Beginning with the line below that contains "How are the" and ending with the line that contains "Frame 46, 450 sec", retype every line exactly. Pictures are not copied.

[Opening Records shown section]

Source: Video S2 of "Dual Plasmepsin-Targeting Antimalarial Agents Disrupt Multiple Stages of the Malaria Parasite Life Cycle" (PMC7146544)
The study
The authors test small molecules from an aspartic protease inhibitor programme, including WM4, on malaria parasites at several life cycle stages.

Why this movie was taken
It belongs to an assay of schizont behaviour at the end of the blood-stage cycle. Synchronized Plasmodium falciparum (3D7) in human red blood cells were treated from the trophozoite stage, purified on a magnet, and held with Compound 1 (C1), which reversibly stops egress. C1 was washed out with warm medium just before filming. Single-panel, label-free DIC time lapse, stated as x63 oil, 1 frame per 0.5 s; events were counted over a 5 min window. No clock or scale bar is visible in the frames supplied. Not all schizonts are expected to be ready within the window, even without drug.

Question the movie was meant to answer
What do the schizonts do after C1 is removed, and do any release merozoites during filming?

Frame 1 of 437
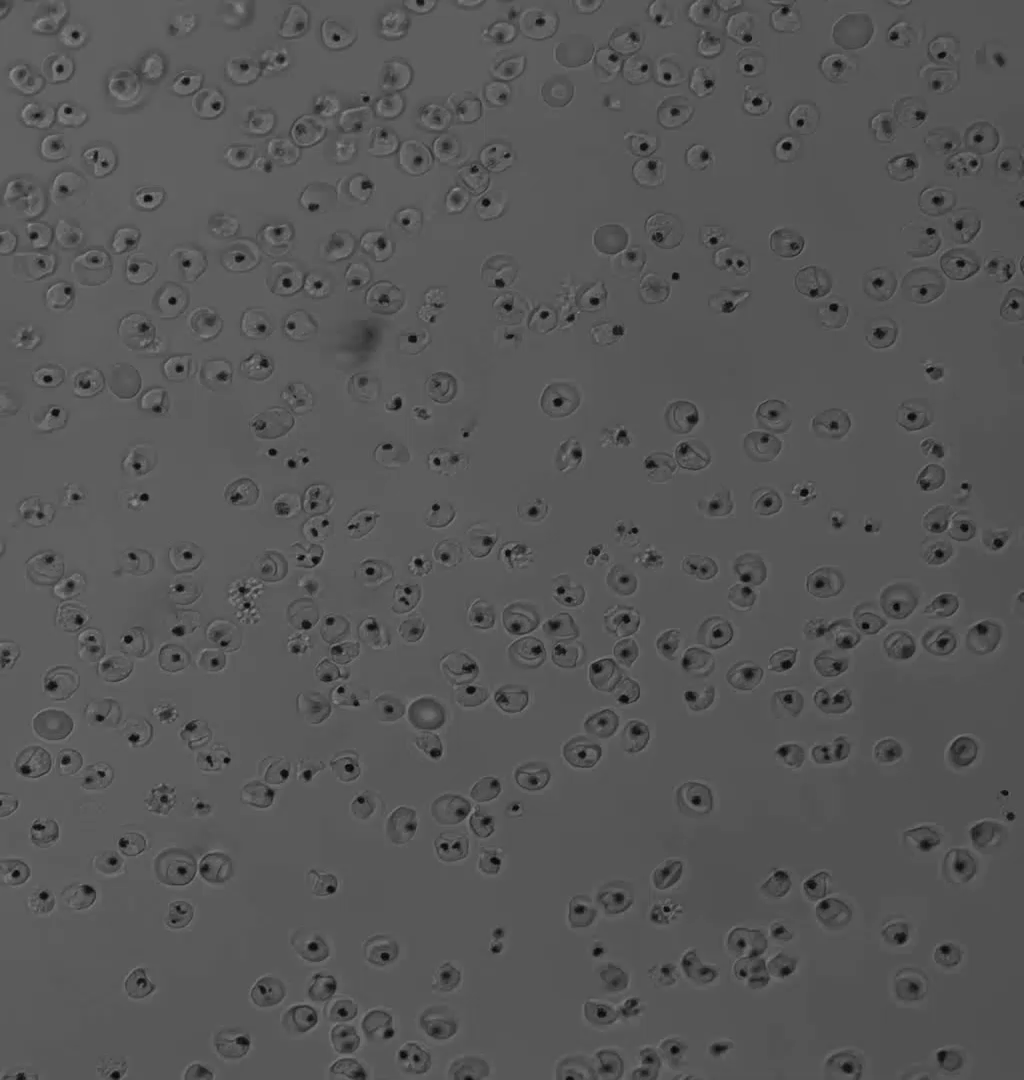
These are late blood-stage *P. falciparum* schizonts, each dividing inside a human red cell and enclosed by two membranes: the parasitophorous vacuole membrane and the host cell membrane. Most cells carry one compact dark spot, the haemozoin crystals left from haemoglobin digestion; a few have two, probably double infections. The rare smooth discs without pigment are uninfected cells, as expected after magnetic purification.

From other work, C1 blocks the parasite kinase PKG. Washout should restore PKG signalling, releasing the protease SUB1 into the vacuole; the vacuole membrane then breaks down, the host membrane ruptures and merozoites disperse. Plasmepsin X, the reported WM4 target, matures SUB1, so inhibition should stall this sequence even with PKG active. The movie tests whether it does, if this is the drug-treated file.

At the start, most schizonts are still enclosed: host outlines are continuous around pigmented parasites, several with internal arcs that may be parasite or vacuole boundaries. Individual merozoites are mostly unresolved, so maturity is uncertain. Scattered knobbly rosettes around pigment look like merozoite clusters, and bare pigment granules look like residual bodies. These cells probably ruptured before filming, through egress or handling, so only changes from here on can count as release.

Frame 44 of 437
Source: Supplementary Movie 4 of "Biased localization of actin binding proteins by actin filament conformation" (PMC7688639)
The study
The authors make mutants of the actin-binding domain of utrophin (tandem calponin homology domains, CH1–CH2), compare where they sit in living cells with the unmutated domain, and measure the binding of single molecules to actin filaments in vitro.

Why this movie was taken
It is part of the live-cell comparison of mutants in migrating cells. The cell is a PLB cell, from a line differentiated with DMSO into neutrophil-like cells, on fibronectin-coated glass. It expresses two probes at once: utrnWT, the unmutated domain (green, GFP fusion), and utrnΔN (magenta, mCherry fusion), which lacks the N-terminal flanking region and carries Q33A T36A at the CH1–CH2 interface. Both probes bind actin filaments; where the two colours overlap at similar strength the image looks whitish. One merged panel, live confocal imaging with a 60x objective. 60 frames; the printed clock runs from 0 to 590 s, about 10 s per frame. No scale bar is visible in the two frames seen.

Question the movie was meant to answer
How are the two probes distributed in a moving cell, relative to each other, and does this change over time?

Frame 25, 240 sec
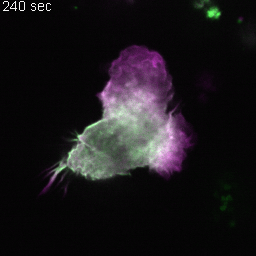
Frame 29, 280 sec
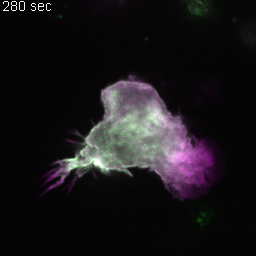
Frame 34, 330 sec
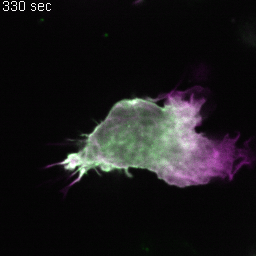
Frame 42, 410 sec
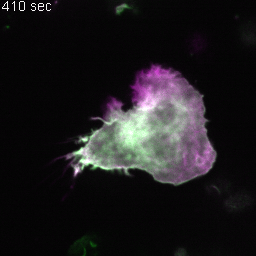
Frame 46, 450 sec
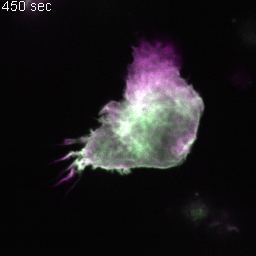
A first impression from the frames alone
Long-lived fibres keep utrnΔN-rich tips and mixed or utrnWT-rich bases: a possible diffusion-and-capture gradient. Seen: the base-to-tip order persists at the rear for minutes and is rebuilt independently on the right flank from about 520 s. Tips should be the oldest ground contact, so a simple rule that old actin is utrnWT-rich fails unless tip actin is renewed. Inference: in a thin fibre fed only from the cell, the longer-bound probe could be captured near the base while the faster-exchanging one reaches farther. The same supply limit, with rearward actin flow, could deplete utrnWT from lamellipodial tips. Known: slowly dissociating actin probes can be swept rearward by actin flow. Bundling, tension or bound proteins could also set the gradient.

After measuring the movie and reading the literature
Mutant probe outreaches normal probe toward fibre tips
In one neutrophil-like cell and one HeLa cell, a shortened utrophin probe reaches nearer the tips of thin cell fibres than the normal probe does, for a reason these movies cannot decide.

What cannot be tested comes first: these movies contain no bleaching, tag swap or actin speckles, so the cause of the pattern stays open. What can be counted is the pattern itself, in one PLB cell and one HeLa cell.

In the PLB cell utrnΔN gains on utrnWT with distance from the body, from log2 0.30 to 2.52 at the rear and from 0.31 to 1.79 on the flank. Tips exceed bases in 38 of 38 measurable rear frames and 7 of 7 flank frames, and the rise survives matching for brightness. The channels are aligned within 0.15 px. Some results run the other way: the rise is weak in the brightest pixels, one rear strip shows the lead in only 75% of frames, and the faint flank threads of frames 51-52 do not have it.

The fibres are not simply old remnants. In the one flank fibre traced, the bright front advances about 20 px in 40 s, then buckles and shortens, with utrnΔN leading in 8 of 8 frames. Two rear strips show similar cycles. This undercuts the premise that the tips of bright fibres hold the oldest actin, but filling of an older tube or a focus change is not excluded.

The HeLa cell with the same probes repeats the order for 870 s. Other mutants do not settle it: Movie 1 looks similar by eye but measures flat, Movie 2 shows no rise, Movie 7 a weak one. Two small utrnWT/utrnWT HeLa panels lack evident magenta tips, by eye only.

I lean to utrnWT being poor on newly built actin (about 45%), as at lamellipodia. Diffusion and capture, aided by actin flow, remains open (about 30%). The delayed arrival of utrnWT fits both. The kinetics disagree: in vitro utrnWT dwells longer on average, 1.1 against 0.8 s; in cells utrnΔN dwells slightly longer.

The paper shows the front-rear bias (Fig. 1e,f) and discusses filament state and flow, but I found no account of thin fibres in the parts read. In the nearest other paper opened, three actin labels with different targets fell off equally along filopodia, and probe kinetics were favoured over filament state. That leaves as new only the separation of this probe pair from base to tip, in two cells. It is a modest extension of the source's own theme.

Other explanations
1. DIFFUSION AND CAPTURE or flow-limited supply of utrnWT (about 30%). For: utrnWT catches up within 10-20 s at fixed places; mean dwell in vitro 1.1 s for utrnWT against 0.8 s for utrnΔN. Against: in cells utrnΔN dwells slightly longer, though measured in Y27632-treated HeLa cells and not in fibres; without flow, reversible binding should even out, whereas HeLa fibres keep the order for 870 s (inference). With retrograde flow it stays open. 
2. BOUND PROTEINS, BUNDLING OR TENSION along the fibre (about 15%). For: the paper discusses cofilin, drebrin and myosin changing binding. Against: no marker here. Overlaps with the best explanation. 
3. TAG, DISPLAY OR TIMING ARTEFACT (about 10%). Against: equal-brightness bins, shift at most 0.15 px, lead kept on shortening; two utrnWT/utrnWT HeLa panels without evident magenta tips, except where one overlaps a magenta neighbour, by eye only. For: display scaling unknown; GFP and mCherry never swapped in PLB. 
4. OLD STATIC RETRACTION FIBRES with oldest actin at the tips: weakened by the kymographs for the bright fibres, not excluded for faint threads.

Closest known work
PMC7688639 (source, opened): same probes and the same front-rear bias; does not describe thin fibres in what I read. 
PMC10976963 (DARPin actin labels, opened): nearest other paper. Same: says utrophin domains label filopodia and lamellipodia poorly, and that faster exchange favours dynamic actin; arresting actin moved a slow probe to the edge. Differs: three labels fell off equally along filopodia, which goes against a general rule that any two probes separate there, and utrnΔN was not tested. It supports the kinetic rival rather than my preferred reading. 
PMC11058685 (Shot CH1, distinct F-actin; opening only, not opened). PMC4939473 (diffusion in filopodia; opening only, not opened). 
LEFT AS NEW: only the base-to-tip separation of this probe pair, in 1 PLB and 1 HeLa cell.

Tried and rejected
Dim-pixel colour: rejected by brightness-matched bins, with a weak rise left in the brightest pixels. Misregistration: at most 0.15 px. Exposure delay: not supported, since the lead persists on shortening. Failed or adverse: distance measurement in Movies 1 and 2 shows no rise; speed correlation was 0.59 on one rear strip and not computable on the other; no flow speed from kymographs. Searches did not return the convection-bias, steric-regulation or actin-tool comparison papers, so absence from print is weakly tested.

[Closing Records shown section]

Task output »
How are the two probes distributed in a moving cell, relative to each other, and does this change over time?

Frame 25, 240 sec
Frame 29, 280 sec
Frame 34, 330 sec
Frame 42, 410 sec
Frame 46, 450 sec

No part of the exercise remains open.